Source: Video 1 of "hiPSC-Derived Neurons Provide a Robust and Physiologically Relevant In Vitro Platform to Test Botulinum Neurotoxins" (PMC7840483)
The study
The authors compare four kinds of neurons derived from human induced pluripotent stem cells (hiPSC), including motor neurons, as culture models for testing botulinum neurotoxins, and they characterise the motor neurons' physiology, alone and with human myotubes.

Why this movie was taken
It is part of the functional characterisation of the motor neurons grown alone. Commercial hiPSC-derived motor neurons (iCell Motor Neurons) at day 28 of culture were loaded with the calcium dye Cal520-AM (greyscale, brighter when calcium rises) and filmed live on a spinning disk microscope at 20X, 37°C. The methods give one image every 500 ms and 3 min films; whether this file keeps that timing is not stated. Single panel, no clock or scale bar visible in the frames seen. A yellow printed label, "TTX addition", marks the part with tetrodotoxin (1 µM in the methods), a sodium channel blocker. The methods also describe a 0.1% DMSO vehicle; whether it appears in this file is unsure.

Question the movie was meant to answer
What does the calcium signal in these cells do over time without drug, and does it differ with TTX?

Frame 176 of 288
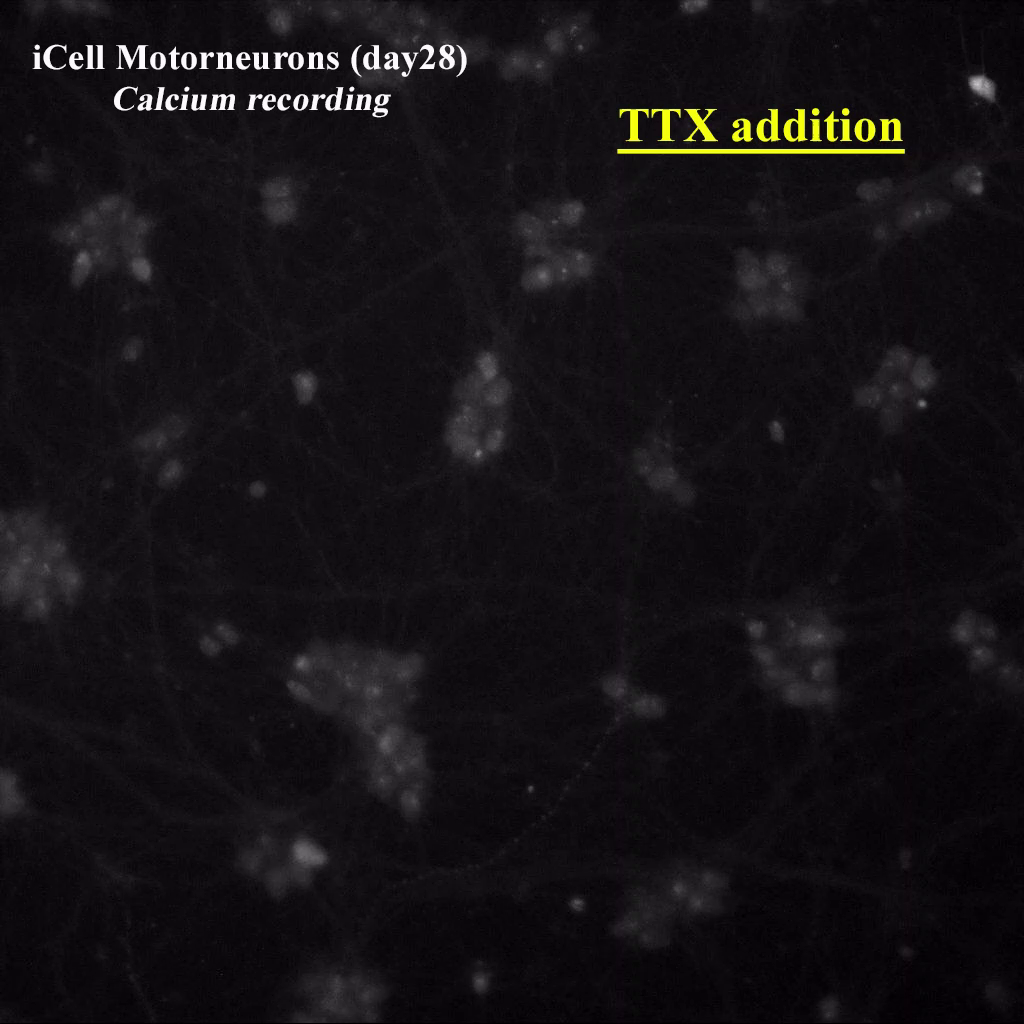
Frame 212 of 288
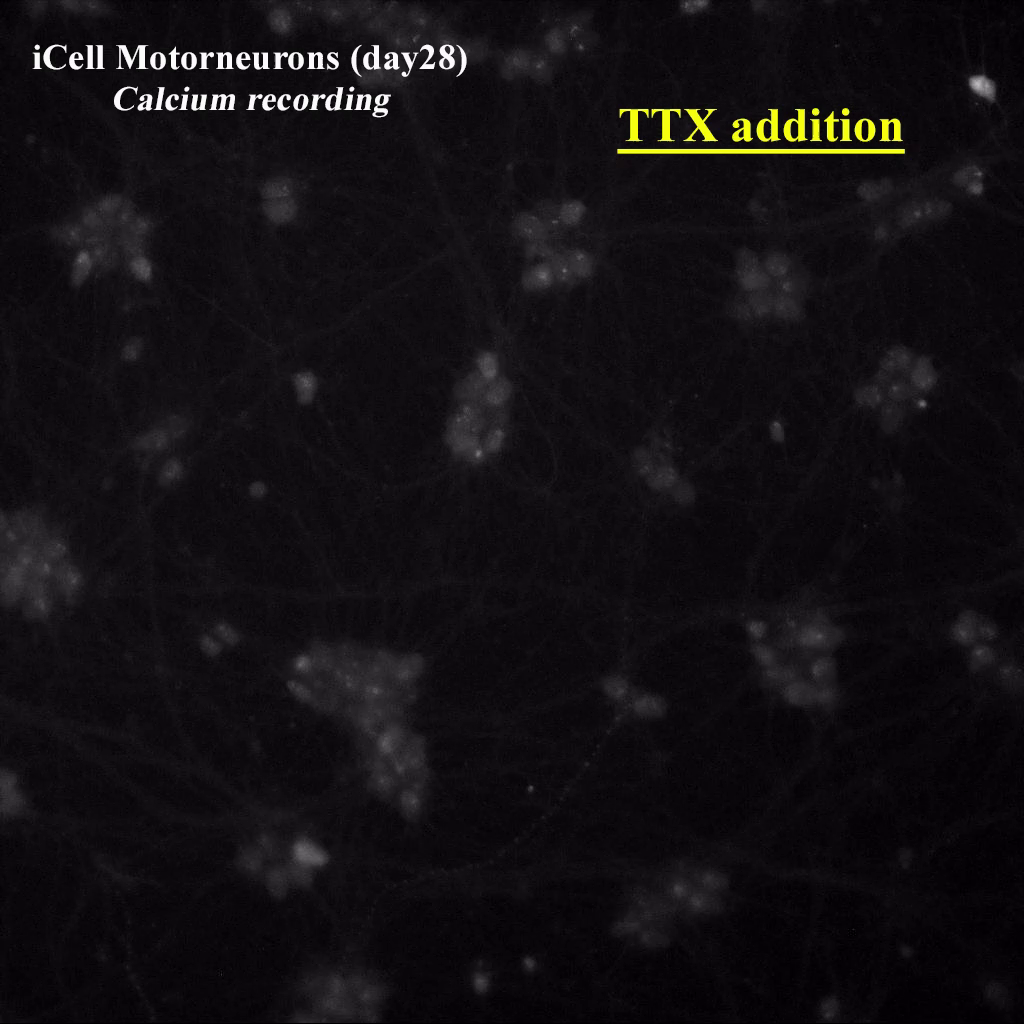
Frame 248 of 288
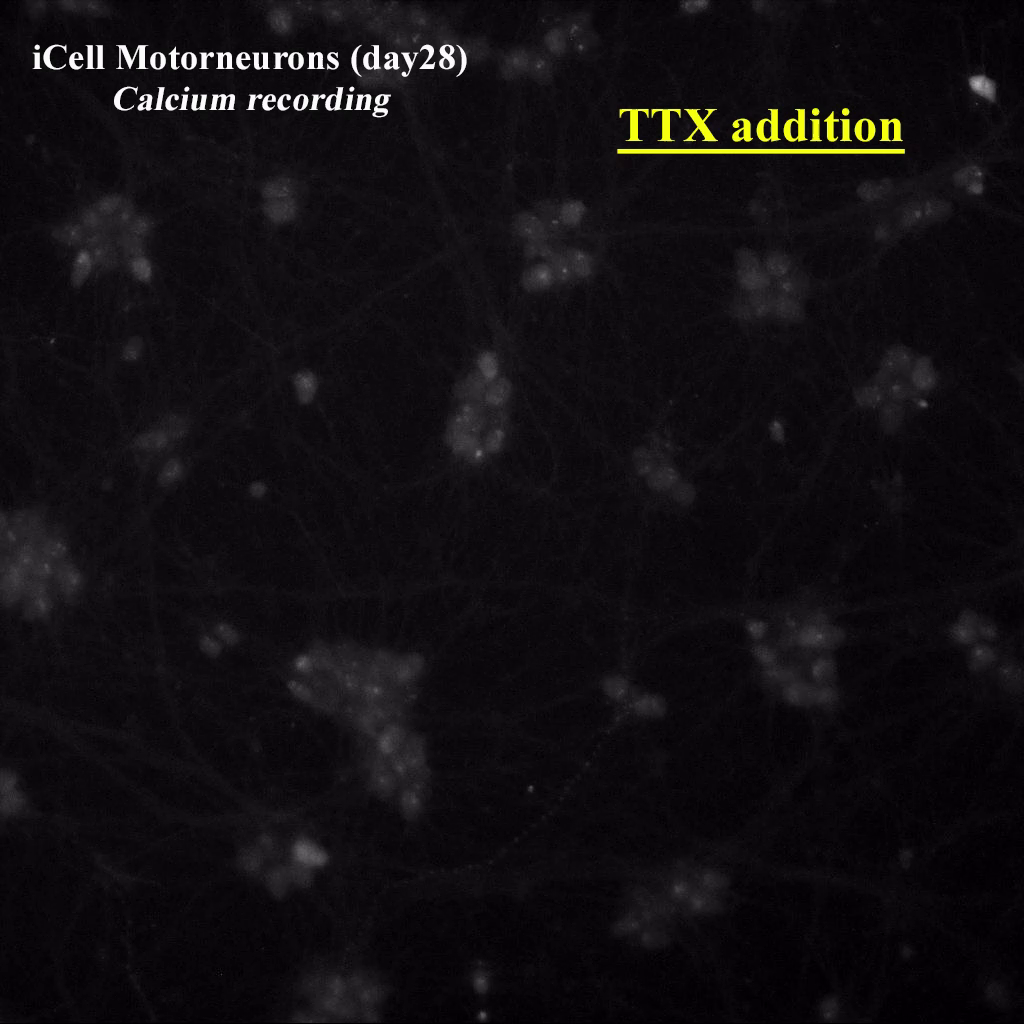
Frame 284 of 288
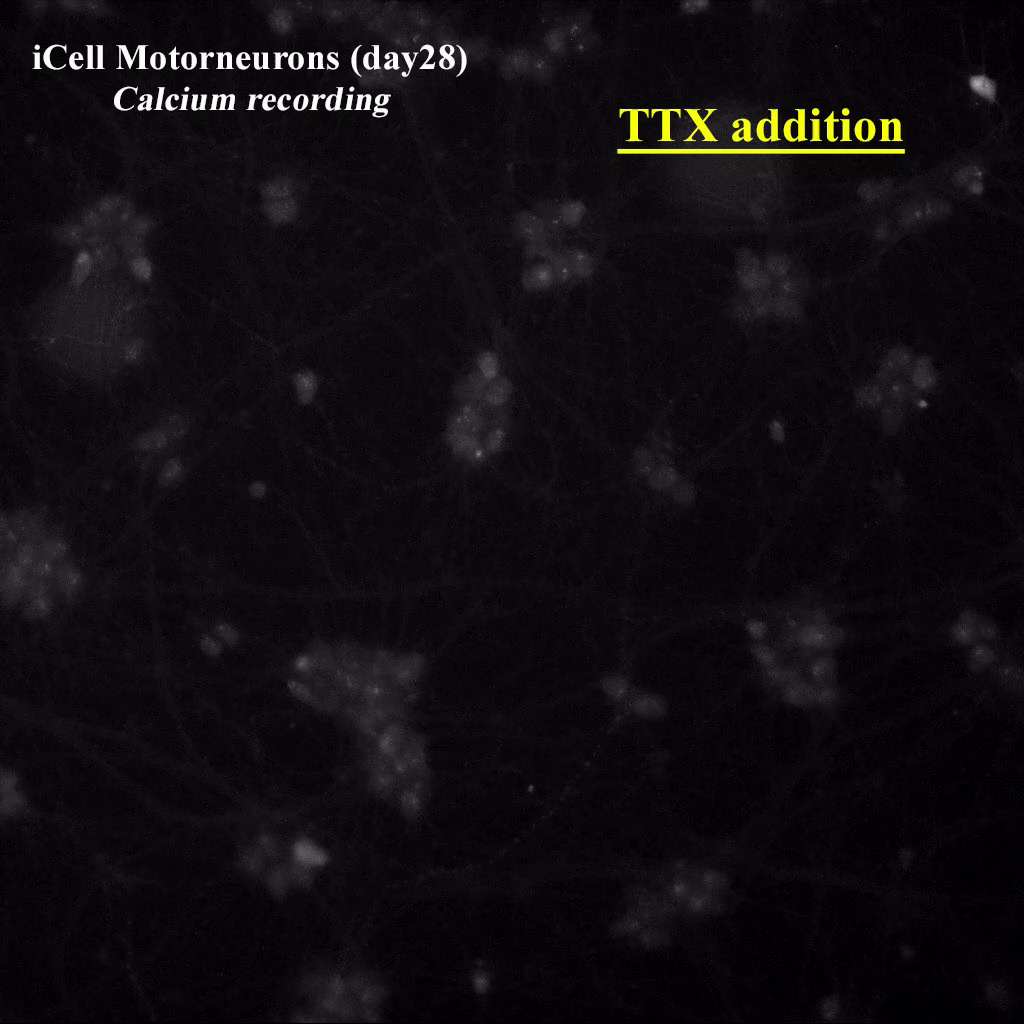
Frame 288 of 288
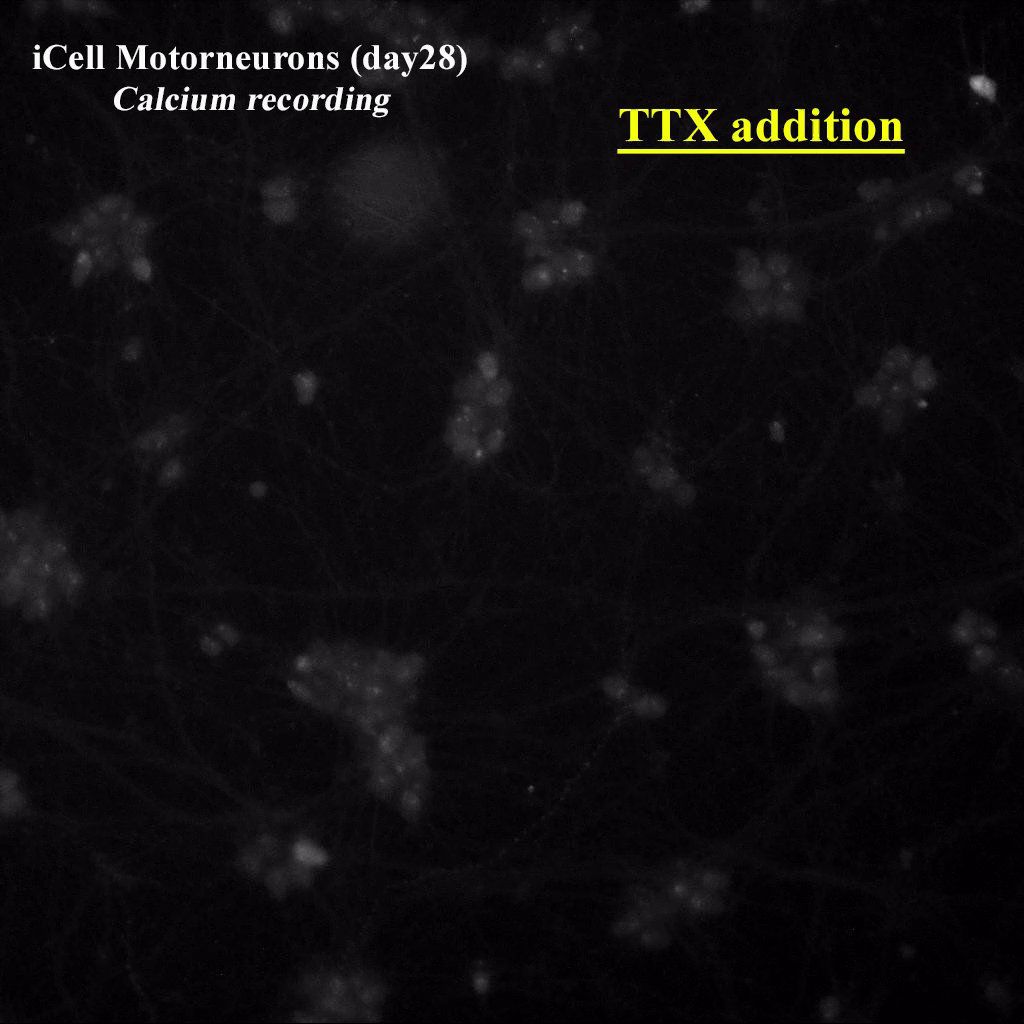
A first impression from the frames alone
Two small neurons keep calcium transients under tetrodotoxin, without recruiting neighbours. Seen: after the label, bursts and almost all single-cell flashes are gone, but these two cell bodies brighten and recover in place. The second is visible at frame 230 and absent at 222 and 238. The notes record that both joined earlier bursts, so they are live members of the network. Known: tetrodotoxin spares voltage-gated calcium channels, internal stores and resistant sodium channels. Inference: these cells may make calcium spikes, release calcium from stores, or carry tetrodotoxin-resistant sodium channels. They could be a distinct subtype in a nominally uniform motor neuron product, which matters for a toxin assay that assumes spike-driven release.

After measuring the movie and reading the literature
Two small calcium flickers survive a nerve blocker
After a drug that blocks nerve impulses silenced a dish of human motor neurons, two small fixed spots in one field still flashed with calcium while their surroundings stayed quiet, but the movie cannot show what cell, cell part or mechanism they belong to.

No test of mechanism can be run here: there is no vehicle field, channel blocker, store depletion, marker or second drug field. What follows concerns 2 sites, 3 clear events, in one field.

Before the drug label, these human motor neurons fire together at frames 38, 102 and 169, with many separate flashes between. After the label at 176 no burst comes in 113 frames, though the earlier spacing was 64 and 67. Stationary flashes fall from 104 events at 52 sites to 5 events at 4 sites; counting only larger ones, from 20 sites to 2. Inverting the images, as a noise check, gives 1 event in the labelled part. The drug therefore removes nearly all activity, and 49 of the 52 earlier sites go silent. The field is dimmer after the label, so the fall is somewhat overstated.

────────────────────

Each entry above should be written out verbatim, minus its pictures.

SOLUTION TO THE PROBLEM:
Source: Video 1 of "hiPSC-Derived Neurons Provide a Robust and Physiologically Relevant In Vitro Platform to Test Botulinum Neurotoxins" (PMC7840483)
The study
The authors compare four kinds of neurons derived from human induced pluripotent stem cells (hiPSC), including motor neurons, as culture models for testing botulinum neurotoxins, and they characterise the motor neurons' physiology, alone and with human myotubes.

Why this movie was taken
It is part of the functional characterisation of the motor neurons grown alone. Commercial hiPSC-derived motor neurons (iCell Motor Neurons) at day 28 of culture were loaded with the calcium dye Cal520-AM (greyscale, brighter when calcium rises) and filmed live on a spinning disk microscope at 20X, 37°C. The methods give one image every 500 ms and 3 min films; whether this file keeps that timing is not stated. Single panel, no clock or scale bar visible in the frames seen. A yellow printed label, "TTX addition", marks the part with tetrodotoxin (1 µM in the methods), a sodium channel blocker. The methods also describe a 0.1% DMSO vehicle; whether it appears in this file is unsure.

Question the movie was meant to answer
What does the calcium signal in these cells do over time without drug, and does it differ with TTX?

Frame 176 of 288
Frame 212 of 288
Frame 248 of 288
Frame 284 of 288
Frame 288 of 288
A first impression from the frames alone
Two small neurons keep calcium transients under tetrodotoxin, without recruiting neighbours. Seen: after the label, bursts and almost all single-cell flashes are gone, but these two cell bodies brighten and recover in place. The second is visible at frame 230 and absent at 222 and 238. The notes record that both joined earlier bursts, so they are live members of the network. Known: tetrodotoxin spares voltage-gated calcium channels, internal stores and resistant sodium channels. Inference: these cells may make calcium spikes, release calcium from stores, or carry tetrodotoxin-resistant sodium channels. They could be a distinct subtype in a nominally uniform motor neuron product, which matters for a toxin assay that assumes spike-driven release.

After measuring the movie and reading the literature
Two small calcium flickers survive a nerve blocker
After a drug that blocks nerve impulses silenced a dish of human motor neurons, two small fixed spots in one field still flashed with calcium while their surroundings stayed quiet, but the movie cannot show what cell, cell part or mechanism they belong to.

No test of mechanism can be run here: there is no vehicle field, channel blocker, store depletion, marker or second drug field. What follows concerns 2 sites, 3 clear events, in one field.

Before the drug label, these human motor neurons fire together at frames 38, 102 and 169, with many separate flashes between. After the label at 176 no burst comes in 113 frames, though the earlier spacing was 64 and 67. Stationary flashes fall from 104 events at 52 sites to 5 events at 4 sites; counting only larger ones, from 20 sites to 2. Inverting the images, as a noise check, gives 1 event in the labelled part. The drug therefore removes nearly all activity, and 49 of the 52 earlier sites go silent. The field is dimmer after the label, so the fall is somewhat overstated.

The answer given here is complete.